#### PROBLEM STATEMENT:
Beginning with the first line below, please restate each line exactly, down to and including the line containing "Frame 1, 00:00".

_____

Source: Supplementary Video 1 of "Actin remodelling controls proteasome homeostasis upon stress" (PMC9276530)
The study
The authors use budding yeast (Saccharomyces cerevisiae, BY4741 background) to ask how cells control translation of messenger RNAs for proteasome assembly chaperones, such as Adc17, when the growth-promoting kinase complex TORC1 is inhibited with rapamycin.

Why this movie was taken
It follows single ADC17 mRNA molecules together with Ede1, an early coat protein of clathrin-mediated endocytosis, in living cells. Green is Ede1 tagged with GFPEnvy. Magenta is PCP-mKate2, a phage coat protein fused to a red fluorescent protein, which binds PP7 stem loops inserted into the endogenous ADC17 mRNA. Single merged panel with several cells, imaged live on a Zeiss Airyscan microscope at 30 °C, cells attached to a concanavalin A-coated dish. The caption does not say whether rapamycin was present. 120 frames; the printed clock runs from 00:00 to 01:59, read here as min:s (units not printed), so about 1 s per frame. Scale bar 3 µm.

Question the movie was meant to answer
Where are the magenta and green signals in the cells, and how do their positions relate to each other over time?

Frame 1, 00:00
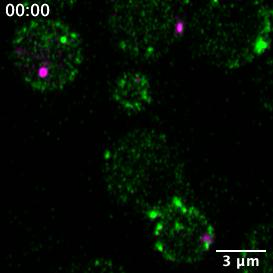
These budding yeast cells are running endocytosis at the plasma membrane while carrying a few ADC17 mRNAs in the cytoplasm. Ede1 arrives early at future endocytic sites and helps gather cargo and clathrin coat; in other studies it stays for tens of seconds to minutes, then leaves around the time actin pulls the membrane inward. ADC17 mRNA encodes a chaperone that helps assemble the proteasome's regulatory particle, and its translation must continue when TORC1 inhibition suppresses much other synthesis. The PP7 loops recruit PCP-mKate2, so each compact spot probably marks one or a few transcripts. The movie tests whether these diffuse freely or stay beside endocytic sites.

Ede1 is already clustered at the cortex, most densely in the lower cell, which looks like a large bud on a dimmer mother; two strong patches at their junction probably mark the neck, where Ede1 often concentrates. In this bud, an ADC17 spot lies against the cortex between two Ede1 patches, partly overlapping one. Another lies at the edge of an upper cell without an obvious Ede1 partner, and a third appears inside the upper-left cell's outline, away from its brightest patches. One instant cannot separate tethering from chance proximity; shared movement or prolonged contact would be stronger evidence.

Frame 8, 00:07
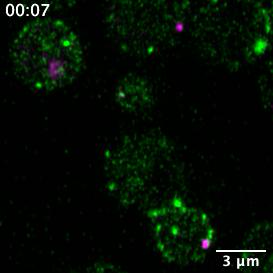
ADC17 mRNAs are showing two kinds of mobility, and the slow kind points to tethering. In the lower bud, the mRNA drops from view at 00:01, so its identity across that gap is uncertain. From 00:02 to 00:07, though, a compact spot stays at the same stretch of cortex, repeatedly overlapping or touching Ede1. A freely diffusing mRNA typically spreads over a micrometre or more in that time, so this one is probably held near an endocytic site.

The mRNA at the upper cell's edge also barely moves, yet no clear Ede1 patch accompanies it. Confinement may therefore not need Ede1 itself, or its partner may be dim or out of focus. In the upper-left cell, the compact spot briefly overlaps a little Ede1 at 00:02, then gives way by 00:04 to a diffuse patch, probably a transcript moving quickly or leaving focus rather than being degraded.

Most bright Ede1 patches persist, as expected for early coats over seven seconds.

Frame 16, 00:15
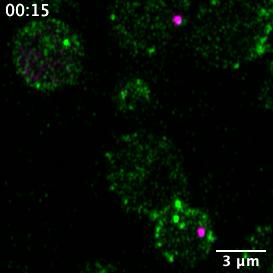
The ADC17 mRNA in the lower bud seems to be held at the cortex only reversibly. It keeps overlapping or touching Ede1 through 00:12, often as a smeared spot, which suggests it jiggles within a short range or partly leaves focus. By 00:14 it is compact again and lies inward, about half a micrometre from the nearest cortical Ede1, where it remains at 00:15. Contact therefore lasted roughly ten seconds, and the nearby Ede1 patches outlast it, so the mRNA probably detached from a persisting site rather than being released by coat disassembly.

In the small middle cell, an mRNA becomes distinct at the edge around 00:08, sits beside Ede1 at 00:11, and is lost by 00:14. The upper-left cell regains a compact spot at 00:08–00:10, then shows only diffuse signal, supporting fast motion or focus changes over degradation. The upper cell's mRNA dims at 00:10 but stays confined, still without an obvious Ede1 partner.

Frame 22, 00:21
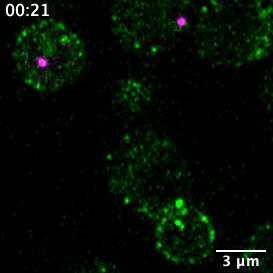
The ADC17 mRNA in the lower bud appears to stay loosely confined near one stretch of cortex, so the detachment I inferred at 00:14 now looks more like a short excursion. It blurs at 00:17–00:18, meets cortical Ede1 again at 00:19, and is compact just inside the cortex at 00:20. It has gone from view at 00:21, while Ede1 there persists. Repeated returns suggest a flexible or intermittent link, although loss of focus and the possibility of a different transcript limit that reading.

In the upper-left cell, a compact mRNA appears near the edge at 00:17 and lingers until 00:19, within about 0.2 µm of modest Ede1 patches in each frame though far from the cell's brightest one, then moves about 1 µm inward by 00:21. That pause fits a transient encounter with an endocytic site, or slow diffusion past one. The cell's brightest Ede1 patch dims only at 00:21, too recently to call coat disassembly.

The upper cell's mRNA remains within roughly a quarter of a micrometre. Ede1 overlaps it only fleetingly, at 00:16 and more weakly at 00:20–00:21, so its confinement outlasts any visible contact and something else may hold it.

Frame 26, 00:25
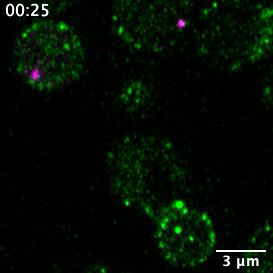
ADC17 mRNA in the upper-left cell is now alternating between pauses and quick steps, so any contact it makes is too brief to look like stable tethering. It holds still at 00:21–00:22, moves about 0.7 µm outward and slows at 00:23–00:24, then travels roughly another micrometre to the lower cortical region by 00:25, close to weak Ede1. That fits diffusion with short stops. Because Ede1 also appears across this cell's face, distance from its outline may not equal distance from membrane.

The upper cell's mRNA fades at 00:24 and returns at nearly the same place, probably after moving slightly out of focus, so its confinement without bright Ede1 persists.

In the lower bud, no compact mRNA returns. Two Ede1 patches away from the outline separate from about 0.4 to 1 µm and shift together. Static coats should not do this, so they may be mobile Ede1 assemblies, though patch turnover could mimic movement. The neck patch stays bright.

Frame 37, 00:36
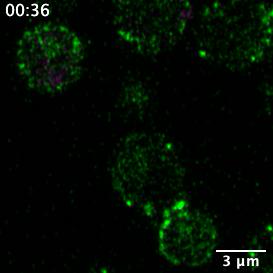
In the upper-left cell, the ADC17 mRNA pauses longer than I allowed for: it stays within about 0.3 µm of one position beside the lower cortex from 00:25 to 00:30, touching weak Ede1 on and off and most closely at 00:29. My claim that its contacts were too brief to suggest tethering was therefore premature. It steps about 0.6 µm along the cortex at 00:31, and by 00:32 has given way to faint signal that shifts across the lower cytoplasm through 00:36, consistent with release into faster movement or a change in focus.

The upper cell's mRNA is less fixed than it seemed, drifting roughly 0.6 µm along the edge while dimming. Ede1 now lies beside it at 00:30 and near it at 00:36, so this transcript may have an intermittent Ede1 partner or simply pass patches.

In the lower bud, an mRNA is visible just inside the neck side at 00:32–00:33 but not at 00:34. The two mobile Ede1 patches dim and recover, then vanish together between 00:31 and 00:32, which fits leaving the focal plane better than two separate disassemblies. Focus is in fact shifting: the small middle cell's Ede1 outline has shrunk by roughly 40% since the start, while Ede1 brightness in the upper-left cell has changed little.

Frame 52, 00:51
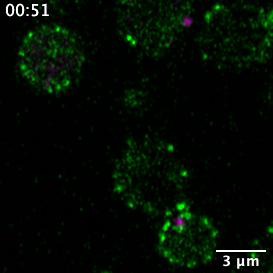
The lower bud now gives the longest case so far of an ADC17 mRNA confined near endocytic machinery. A bright, compact spot appears by 00:38 just inside the neck and stays visible there through 00:51. It is not fixed: it jitters 0.2–0.6 µm each second yet keeps within about half a micrometre of its mean position. It lies mostly 0.4–0.6 µm from the nearest Ede1 patch, comes closest to an inner patch at 00:45–00:46 and overlaps it at 00:50. Free diffusion with steps this large should have carried it well over a micrometre in 13 seconds, so a loose tether is likely, though crowding near the neck could also confine it. The inner patch flickers without the mRNA leaving, which leaves open whether that patch is the anchor.

The upper cell's mRNA stays at the same edge, drifting about half a micrometre, with Ede1 against it at 00:43 but no steady partner. The upper-left cell shows a compact mRNA only at 00:43–00:45, stepping about 0.8 and then 0.4 µm, consistent with fast movement.

In the mother, some Ede1 patches fade as others brighten, probably site turnover, although focus may contribute.

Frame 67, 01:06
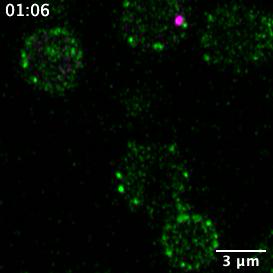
The lower bud's ADC17 mRNA has probably left the neck region: a compact spot lies about 1.3 µm deeper in the bud by 00:54, shifts about half a micrometre by 00:58, and is gone from view by 01:01. There it is slow but well away from the bright cortical Ede1, so my earlier equation of slow motion with tethering to endocytic sites was too simple. Polysome load, crowding or another structure could also slow it, and this may be a different transcript.

The upper cell gives the opposite case. Its mRNA holds the same edge, then Ede1 becomes visible against it at 01:01 and stays beside it through 01:06 as the mRNA moves about half a micrometre inward. The mRNA was there before the visible patch, which could mean a shared cortical domain, or Ede1 entering focus.

Ede1 sites turn over meanwhile: the neck cluster fades into a band on the bud side, while two mother patches and one in the upper cell strengthen.

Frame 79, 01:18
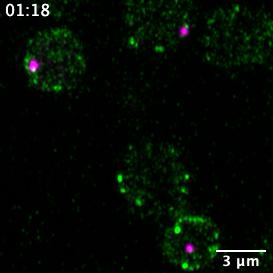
ADC17 mRNAs are again sorting into different behaviours, and contact with endocytic sites remains only part of the picture. In the lower bud, a transcript becomes visible at 01:14 and shuttles back and forth by about 0.4 µm until 01:16, keeping 0.6–0.7 µm from a bright cortical Ede1 patch at the bud's far side and overlapping a weak one at 01:16. It then moves about half a micrometre inward by 01:18, ending roughly 1 µm from that bright patch. Its slow phase therefore came near the cortex, close enough to an endocytic site that a loose link there is possible; polysome load or crowding could slow it equally well.

The upper cell's mRNA wanders back and forth within about 0.7 µm of its edge, and Ede1 now stays near it: a patch lies within about half a micrometre in every frame and within 0.3 µm in most. The two keep changing their spacing, so a loose link to a cortical neighbourhood fits better than rigid attachment to one coat. The upper-left cell's transcript returns clearly only at 01:18, against cortical Ede1, too briefly to judge tethering.

A bright Ede1 assembly appears by 01:12 just inside the bud neck and shifts about 0.3 µm inward. Its abrupt appearance suggests arrival from another focal plane rather than gradual coat growth. The mother's paired patches persist.

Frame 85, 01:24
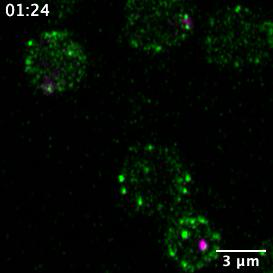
The upper-left cell's ADC17 mRNA is travelling rather than staying held. It moves 0.5–0.7 µm per second along the lower cortex until 01:20, steps about 1 µm inward, pauses at 01:21–01:22, then returns to the cortex, where only a faint, spread signal overlaps weak Ede1 at 01:24. Its contact with the cortical Ede1 region thus looks like a passing encounter, although sliding along the membrane or cortical ER could produce the first leg. An Ede1 patch bright only from 01:20 to 01:23 is too brief for a normal early coat and probably crossed the focal plane.

The upper cell's mRNA instead stays within about 0.6 µm, with one or two Ede1 patches beside it in most frames since 01:19, strengthening the case for a loose cortical link.

In the bud, the mRNA blurs from 01:19 and approaches the side cortex by 01:23, so its slow phase was temporary. The inner Ede1 assembly drifts about 0.5 µm without it, over 1 µm away.

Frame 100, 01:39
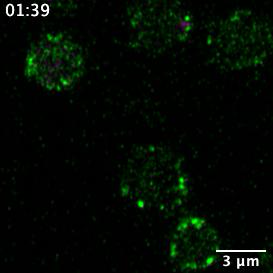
The upper cell's ADC17 mRNA gives the best evidence so far for a lasting link to one cortical neighbourhood. It lies between two Ede1 patches at 01:24, is not visible at 01:26–01:33, then reappears faintly at 01:34 and by 01:39 sits between patches again, within about 0.3 µm of its earlier position. Focus changes probably hid it, though another transcript could have arrived at the same domain.

In the upper-left cell, a bright compact mRNA lies against Ede1 at 01:26, only about 0.3 µm from its 01:24 position, so calling that cortical contact a passing encounter was premature. It steps about 0.6 µm along the cortex at 01:27, is lost at 01:28–01:29, then returns blurred at 01:30 and compact at 01:31 within about 0.2 µm of where it vanished, between two bright Ede1 patches and beside a weaker one. It is faint afterwards. This return fits one transcript dipping out of focus in a confined cortical region better than lasting release.

The bud's mRNA blurs toward the side cortex and is lost by about 01:31. Ede1 strengthens roughly 0.6 µm away from 01:28 while the mRNA is still fading, but without visible contact. The inner Ede1 assembly vanishes by 01:28.

The mother's paired patches fade from about 01:30 while the neighbouring patch stays bright. Coat turnover is possible, but the cells' outlines are also shrinking as focus drifts, which could remove patches from one side first.

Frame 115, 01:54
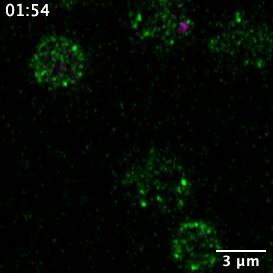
The upper cell's ADC17 mRNA is being held in one small cortical neighbourhood, apparently without depending on close contact with any single Ede1 coat. It is visible in every frame, keeping within about 0.4 µm of its mean position over 15 seconds, less than free diffusion should allow. A bright Ede1 patch lies about 0.3 µm from it at 01:39–01:40, then about 0.5 µm away through 01:48; the patch then dims and the gap widens to 0.7–0.9 µm by 01:51–01:53. At 01:52 the mRNA is compact with no strong partner, and at 01:54 only weak Ede1 lies near it. The tether could be a longer-lived cortical structure where coats come and go, or Ede1 too dim to see.

The lower bud shows no compact mRNA, and the upper-left cell shows only diffuse central signal. I earlier read such signal as fast transcripts, but unbound PCP-mKate2 could produce it too.

In the mother, one of two adjacent Ede1 patches fades by 01:52 while its neighbour persists, and the bud's neck cluster thins to a weaker band by 01:54. Site turnover could explain both, but the outlines of mother, bud and upper-left cell are all shrinking as the focal plane moves away from their widest parts, so these losses cannot be read as coat disassembly.

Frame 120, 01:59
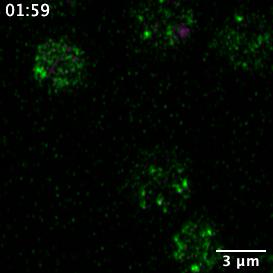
The upper cell's ADC17 mRNA remains held in its small cortical neighbourhood to the end, even as its Ede1 surroundings change. It stays within about 0.3 µm, becomes more diffuse from 01:57, and by 01:59 has Ede1 patches nearby but no bright one on it. This again favours a lasting local tether over a fixed bond to one coat, though dim Ede1 could be missed.

The upper-left cell gains a strong Ede1 cluster at its edge at 01:58. Only diffuse PCP-mKate2 signal lies inside it, so Ede1 clustering is not enough to hold a visible transcript there. The cluster's one-second appearance, as the Ede1 rim of this cell and the bud gives way to a filled face, suggests a shift in focus more than assembly.

In the mother, an Ede1 patch returns at 01:55 about half a micrometre from the persistent one, weakening my turnover reading of the fading at 01:52.

Overall, the movie supports intermittent, sometimes prolonged, association with endocytic regions rather than constant pairing.

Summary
Yeast cells gather Ede1 at cortical endocytic sites while one or a few ADC17 mRNAs move or pause among them. In the lower cell, probably a large bud, an mRNA repeatedly touched cortical Ede1 from 00:00 to 00:19, with an inward excursion at 00:14–00:15. A compact spot, perhaps another transcript, jittered within about 0.5 µm of one position near the neck from 00:38 to 00:51, then moved over a micrometre deeper by 00:54; one reappeared at 01:14–01:30.

The upper-left cell's mRNA paused beside weak Ede1 at 00:17–00:19 and 00:25–00:30, moved quickly at 01:18–01:21, and returned to one cortical spot at 01:31 after vanishing at 01:28. The upper cell's mRNA stayed near one edge, with a gap at 01:26–01:33, while Ede1 around it came and went; it remained within about 0.4 µm of its mean position from 01:39 to 01:59. This suggests reversible holding in cortical neighbourhoods, not a fixed bond to one coat. Focus drifted throughout: the small middle cell faded from view by about 01:20 and the other outlines shrank, preventing firm coat or mRNA lifetimes.

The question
This movie answers partly. Ede1 lies mainly in cortical patches, densest around the bud neck and bud cortex. ADC17 mRNAs occur both near the cortex and inside cells. They sometimes touch or partly overlap Ede1 (bud, 00:02–00:12; upper-left cell, 00:29 and 01:24–01:26; upper cell, 01:01–01:15), and also lie apart from it (upper cell, 00:00–00:15; bud, 01:18–01:22). Most Ede1 patches carry no visible mRNA. In the upper-left cell, the mRNA is within 0.3 µm of an Ede1 patch in 42% of the frames where it is clear, against about 14% when its track is compared with Ede1 from other times. The same comparison does not exceed chance in the upper cell (20% against 20%) and is inconclusive in the Ede1-rich bud (31% against 21%). The association is therefore intermittent and sometimes prolonged, with clear excess over chance in one cell. Later work from this laboratory reports that Ede1 is needed to bring ADC17 mRNA to cortical actin patches after stress [PMC10792233]. With few transcripts, focal drift and no stated treatment, this movie cannot show that Ede1 tethers the mRNA, that rapamycin matters, or that translation occurs there.

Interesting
Bright Ede1 assemblies lie inside the bud's cortical ring and shift (00:00–00:31, 00:38–00:54, 01:12–01:27). They may be mobile condensates, which form in cells with excess Ede1 or lacking endocytic adaptors but were not seen in wild-type cells [PMC9064294], or membrane patches from another plane. The companion recording of Ede1 and ADC17 also shows bright Ede1 bodies inside two cells' outlines, one for most of two minutes. My confidence is low to moderate. Fast z-stacks, Sla1 or Atg8 co-imaging and FRAP would help.

The upper cell's mRNA outlasts its changing Ede1 contacts. A longer-lived cortical structure, perhaps actin-associated or cortical ER, could hold it. I am moderately confident in the confinement but not its cause. Tracking mRNA with Abp1 and an ER marker, with latrunculin or in ede1Δ cells, would separate these.

Compact mRNAs recur in the bud, while none is evident in its mother. This could reflect bud-directed transport, or chance and focus; confidence is low. Counting ADC17 by smFISH in wild-type and she2Δ mother–bud pairs would test it. The bud mRNA's slow phase away from bright Ede1 at 00:54–00:58 could reflect polysome load, testable by tracking start-codon mutants.

_____

#### EXERCISE ANSWER:
Source: Supplementary Video 1 of "Actin remodelling controls proteasome homeostasis upon stress" (PMC9276530)
The study
The authors use budding yeast (Saccharomyces cerevisiae, BY4741 background) to ask how cells control translation of messenger RNAs for proteasome assembly chaperones, such as Adc17, when the growth-promoting kinase complex TORC1 is inhibited with rapamycin.

Why this movie was taken
It follows single ADC17 mRNA molecules together with Ede1, an early coat protein of clathrin-mediated endocytosis, in living cells. Green is Ede1 tagged with GFPEnvy. Magenta is PCP-mKate2, a phage coat protein fused to a red fluorescent protein, which binds PP7 stem loops inserted into the endogenous ADC17 mRNA. Single merged panel with several cells, imaged live on a Zeiss Airyscan microscope at 30 °C, cells attached to a concanavalin A-coated dish. The caption does not say whether rapamycin was present. 120 frames; the printed clock runs from 00:00 to 01:59, read here as min:s (units not printed), so about 1 s per frame. Scale bar 3 µm.

Question the movie was meant to answer
Where are the magenta and green signals in the cells, and how do their positions relate to each other over time?

Frame 1, 00:00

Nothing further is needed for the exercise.